Fig 5. Reconstruction results approaching convergence obtained for a sampling interval of 5°.

Columns from left to right show the reconstructed image, Log(RMSE), PSNR and UQI after two thousand iterations. Rows from top to bottom: images reconstructed using ART, 2-, 4-, and 8-directional gradient operators. When the algorithms use more number of directions in gradient operators, then all three figures of merit are better.

Fig 6. Reconstruction results approaching convergence obtained for a sampling interval of 10°.

Columns from left to right show the reconstructed image, Log(RMSE), PSNR and UQI after two thousand iterations. Rows from top to bottom: images reconstructed using ART, 2-, 4-, and 8-directional gradient operators. As the same in Fig 5, even if the sampling interval is 10°, the gradient operators with more number of directions have better image quality.

Fig 7. Reconstruction results of Shepp-Logan phantom by using EPTV combining with the multi-directional gradient operators when the sampling interval is 5°.

(a)–(c) Results reconstructed using EPTV combining with 2-, 4-, and 8-directional gradient operators, respectively. Areas marked by dotted ellipses are the differences of the results between 4-, and 8-directional gradient operators. Even if combined with EPTV, the images reconstructed from more number of directions in gradient operators still have less artifacts.

Fig 8. Reconstruction results of an abdomen image after six iterations obtained for a sampling interval of 5°.

First row: ground truth; subsequent rows from top to bottom: images reconstructed using FDK, ART, and the 3-, 6-, and 26-directional gradient operators. Images from left to right show the sagittal, transaxial, and coronal sections of the abdomen. Areas marked by dotted rectangles are enlarged and displayed in Fig 9. Subsequent rows from top to bottom, the lower images in the figure, the smoother they are, and are closer to the original images.

Fig 9. The zoom-in views of the images displayed in previous one figure.

First row: ground truth; subsequent rows from top to bottom: images reconstructed using FDK, ART, and the 3-, 6-, and 26-directional gradient operators. Subsequent rows from top to bottom, the more number of directions in gradient operators, the less streak artifacts the reconstructed images have.

Fig 10. Reconstruction results of an abdomen image after six iterations obtained for a sampling interval of 10°.

First row: ground truth; subsequent rows from top to bottom: images reconstructed using FDK, ART, and the 3-, 6-, and 26-directional gradient operators. Images from left to right show the sagittal, transaxial, and coronal sections of the abdomen. Areas marked by dotted rectangles are enlarged and displayed in Fig 11. Artifacts in the reconstructed images are more obvious than Fig 8. However, as seen in Fig 8, subsequent rows from top to bottom, the lower images in the figure, the smoother they are.

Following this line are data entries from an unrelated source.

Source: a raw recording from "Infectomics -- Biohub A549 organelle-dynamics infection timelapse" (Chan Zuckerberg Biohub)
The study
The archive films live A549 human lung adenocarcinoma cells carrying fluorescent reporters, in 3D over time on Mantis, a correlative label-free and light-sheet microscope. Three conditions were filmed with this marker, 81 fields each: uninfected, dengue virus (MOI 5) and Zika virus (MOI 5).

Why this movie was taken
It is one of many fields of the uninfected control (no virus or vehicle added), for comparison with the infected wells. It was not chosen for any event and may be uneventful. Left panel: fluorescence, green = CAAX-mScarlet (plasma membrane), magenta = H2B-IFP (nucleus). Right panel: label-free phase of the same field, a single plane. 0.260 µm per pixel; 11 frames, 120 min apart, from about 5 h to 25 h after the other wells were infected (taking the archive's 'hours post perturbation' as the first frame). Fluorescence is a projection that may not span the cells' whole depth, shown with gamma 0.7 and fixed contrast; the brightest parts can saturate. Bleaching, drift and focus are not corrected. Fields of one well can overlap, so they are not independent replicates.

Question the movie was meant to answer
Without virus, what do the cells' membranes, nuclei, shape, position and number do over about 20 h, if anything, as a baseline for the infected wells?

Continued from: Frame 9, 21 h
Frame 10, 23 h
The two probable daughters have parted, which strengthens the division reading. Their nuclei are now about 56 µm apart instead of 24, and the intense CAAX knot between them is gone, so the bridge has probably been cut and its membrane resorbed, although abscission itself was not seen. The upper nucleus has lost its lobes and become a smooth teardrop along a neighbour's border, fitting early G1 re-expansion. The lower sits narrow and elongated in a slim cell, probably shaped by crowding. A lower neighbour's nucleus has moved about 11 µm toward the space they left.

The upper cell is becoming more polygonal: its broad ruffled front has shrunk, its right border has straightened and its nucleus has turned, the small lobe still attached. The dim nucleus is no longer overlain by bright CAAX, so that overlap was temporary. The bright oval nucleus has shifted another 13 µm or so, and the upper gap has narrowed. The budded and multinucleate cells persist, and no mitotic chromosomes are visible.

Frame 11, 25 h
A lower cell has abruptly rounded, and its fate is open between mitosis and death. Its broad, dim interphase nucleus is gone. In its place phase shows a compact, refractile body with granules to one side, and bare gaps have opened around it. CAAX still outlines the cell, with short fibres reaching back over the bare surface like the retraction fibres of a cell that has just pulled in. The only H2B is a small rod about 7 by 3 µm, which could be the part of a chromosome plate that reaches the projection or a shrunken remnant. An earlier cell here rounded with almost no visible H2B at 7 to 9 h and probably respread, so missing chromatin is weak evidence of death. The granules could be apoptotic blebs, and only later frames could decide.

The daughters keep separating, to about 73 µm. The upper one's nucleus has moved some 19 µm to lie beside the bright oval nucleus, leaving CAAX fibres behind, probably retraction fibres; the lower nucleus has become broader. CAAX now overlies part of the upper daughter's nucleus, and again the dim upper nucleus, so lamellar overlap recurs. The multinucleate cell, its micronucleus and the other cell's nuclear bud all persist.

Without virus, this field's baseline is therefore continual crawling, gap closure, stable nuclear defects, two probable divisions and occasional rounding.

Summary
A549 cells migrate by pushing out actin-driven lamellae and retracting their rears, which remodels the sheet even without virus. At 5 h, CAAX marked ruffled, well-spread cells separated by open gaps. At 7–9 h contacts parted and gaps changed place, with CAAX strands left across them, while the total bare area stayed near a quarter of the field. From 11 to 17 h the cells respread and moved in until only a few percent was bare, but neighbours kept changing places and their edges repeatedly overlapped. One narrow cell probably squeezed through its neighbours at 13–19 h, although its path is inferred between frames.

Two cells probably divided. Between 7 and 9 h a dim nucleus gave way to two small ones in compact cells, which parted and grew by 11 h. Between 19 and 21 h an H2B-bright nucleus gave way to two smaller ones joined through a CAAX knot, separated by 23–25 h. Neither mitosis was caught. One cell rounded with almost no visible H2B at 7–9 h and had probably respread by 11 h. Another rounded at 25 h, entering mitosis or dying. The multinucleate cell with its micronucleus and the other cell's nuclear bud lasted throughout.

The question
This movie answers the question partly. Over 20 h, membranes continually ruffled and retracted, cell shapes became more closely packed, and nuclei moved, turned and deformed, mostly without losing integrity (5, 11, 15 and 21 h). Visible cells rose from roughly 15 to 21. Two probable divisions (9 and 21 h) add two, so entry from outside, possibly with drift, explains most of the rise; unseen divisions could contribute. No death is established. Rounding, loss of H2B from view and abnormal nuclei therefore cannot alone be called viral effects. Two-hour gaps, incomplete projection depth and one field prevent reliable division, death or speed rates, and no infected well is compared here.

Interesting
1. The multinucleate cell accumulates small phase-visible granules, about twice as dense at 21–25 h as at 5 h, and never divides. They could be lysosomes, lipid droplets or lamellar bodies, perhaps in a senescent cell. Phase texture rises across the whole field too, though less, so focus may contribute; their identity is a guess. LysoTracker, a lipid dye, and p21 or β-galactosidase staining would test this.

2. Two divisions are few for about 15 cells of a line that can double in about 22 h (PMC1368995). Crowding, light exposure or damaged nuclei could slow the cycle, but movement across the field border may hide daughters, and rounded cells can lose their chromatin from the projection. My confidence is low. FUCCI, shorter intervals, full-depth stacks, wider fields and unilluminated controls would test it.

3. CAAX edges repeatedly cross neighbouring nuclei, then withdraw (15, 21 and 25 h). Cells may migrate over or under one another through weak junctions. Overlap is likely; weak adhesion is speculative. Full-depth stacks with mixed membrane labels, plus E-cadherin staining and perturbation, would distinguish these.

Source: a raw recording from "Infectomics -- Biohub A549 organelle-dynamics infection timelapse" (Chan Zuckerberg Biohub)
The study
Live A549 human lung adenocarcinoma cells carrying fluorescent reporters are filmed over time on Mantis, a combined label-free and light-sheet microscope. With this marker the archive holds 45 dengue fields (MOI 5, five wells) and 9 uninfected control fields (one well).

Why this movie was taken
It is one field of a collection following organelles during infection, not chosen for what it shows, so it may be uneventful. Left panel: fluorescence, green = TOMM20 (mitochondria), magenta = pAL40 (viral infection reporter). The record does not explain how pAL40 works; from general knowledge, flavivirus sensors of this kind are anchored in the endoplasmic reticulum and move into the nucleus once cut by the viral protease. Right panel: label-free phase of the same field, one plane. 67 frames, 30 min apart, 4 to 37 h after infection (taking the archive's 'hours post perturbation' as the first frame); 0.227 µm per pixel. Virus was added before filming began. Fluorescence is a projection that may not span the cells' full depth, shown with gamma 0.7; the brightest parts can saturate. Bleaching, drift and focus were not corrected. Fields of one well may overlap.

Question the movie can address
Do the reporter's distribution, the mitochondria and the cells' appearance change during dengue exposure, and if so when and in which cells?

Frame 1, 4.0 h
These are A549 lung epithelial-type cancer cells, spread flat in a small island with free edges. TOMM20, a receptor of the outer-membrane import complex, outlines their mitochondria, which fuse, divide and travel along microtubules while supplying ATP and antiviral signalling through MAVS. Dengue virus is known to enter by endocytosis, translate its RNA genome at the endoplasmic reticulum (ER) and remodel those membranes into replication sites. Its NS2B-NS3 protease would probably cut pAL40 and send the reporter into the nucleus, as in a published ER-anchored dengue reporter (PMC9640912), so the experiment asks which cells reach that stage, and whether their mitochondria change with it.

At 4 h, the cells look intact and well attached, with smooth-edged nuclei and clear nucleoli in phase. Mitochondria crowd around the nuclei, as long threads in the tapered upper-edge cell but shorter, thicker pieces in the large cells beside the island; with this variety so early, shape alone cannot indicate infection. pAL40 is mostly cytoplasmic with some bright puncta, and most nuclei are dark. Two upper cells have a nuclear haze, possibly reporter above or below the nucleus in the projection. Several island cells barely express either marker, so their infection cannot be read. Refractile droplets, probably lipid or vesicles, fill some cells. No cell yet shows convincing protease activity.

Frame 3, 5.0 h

Fig 11. The zoom-in views of the images displayed in Fig 10.

As the same in Figs 8–10, the images reconstructed from the 26-directional gradient operators have the least artifacts and noise.

Fig 12. Reconstruction results of an abdomen image by using EPTV combined with the multi-directional gradient operators when the sampling interval is 5°.

First row: ground truth; subsequent rows from top to bottom: images reconstructed using EPTV combined with the 3-, 6-, and 26-directional gradient operators, respectively. Images from left to right show the sagittal, transaxial, and coronal sections of the abdomen. Areas marked by dotted rectangles are enlarged and displayed in Fig 13. Subsequent rows from top to bottom, the lower images in the figure, the smoother they are, and are closer to the original images.

Fig 13. The zoom-in views of the images displayed in Fig 12.

First row: ground truth; subsequent rows from top to bottom: images reconstructed using EPTV combined with the 3-, 6-, and 26-directional gradient operators. Even if combined with EPTV, the more number of directions in gradient operators, the less streak artifacts the reconstructed images have.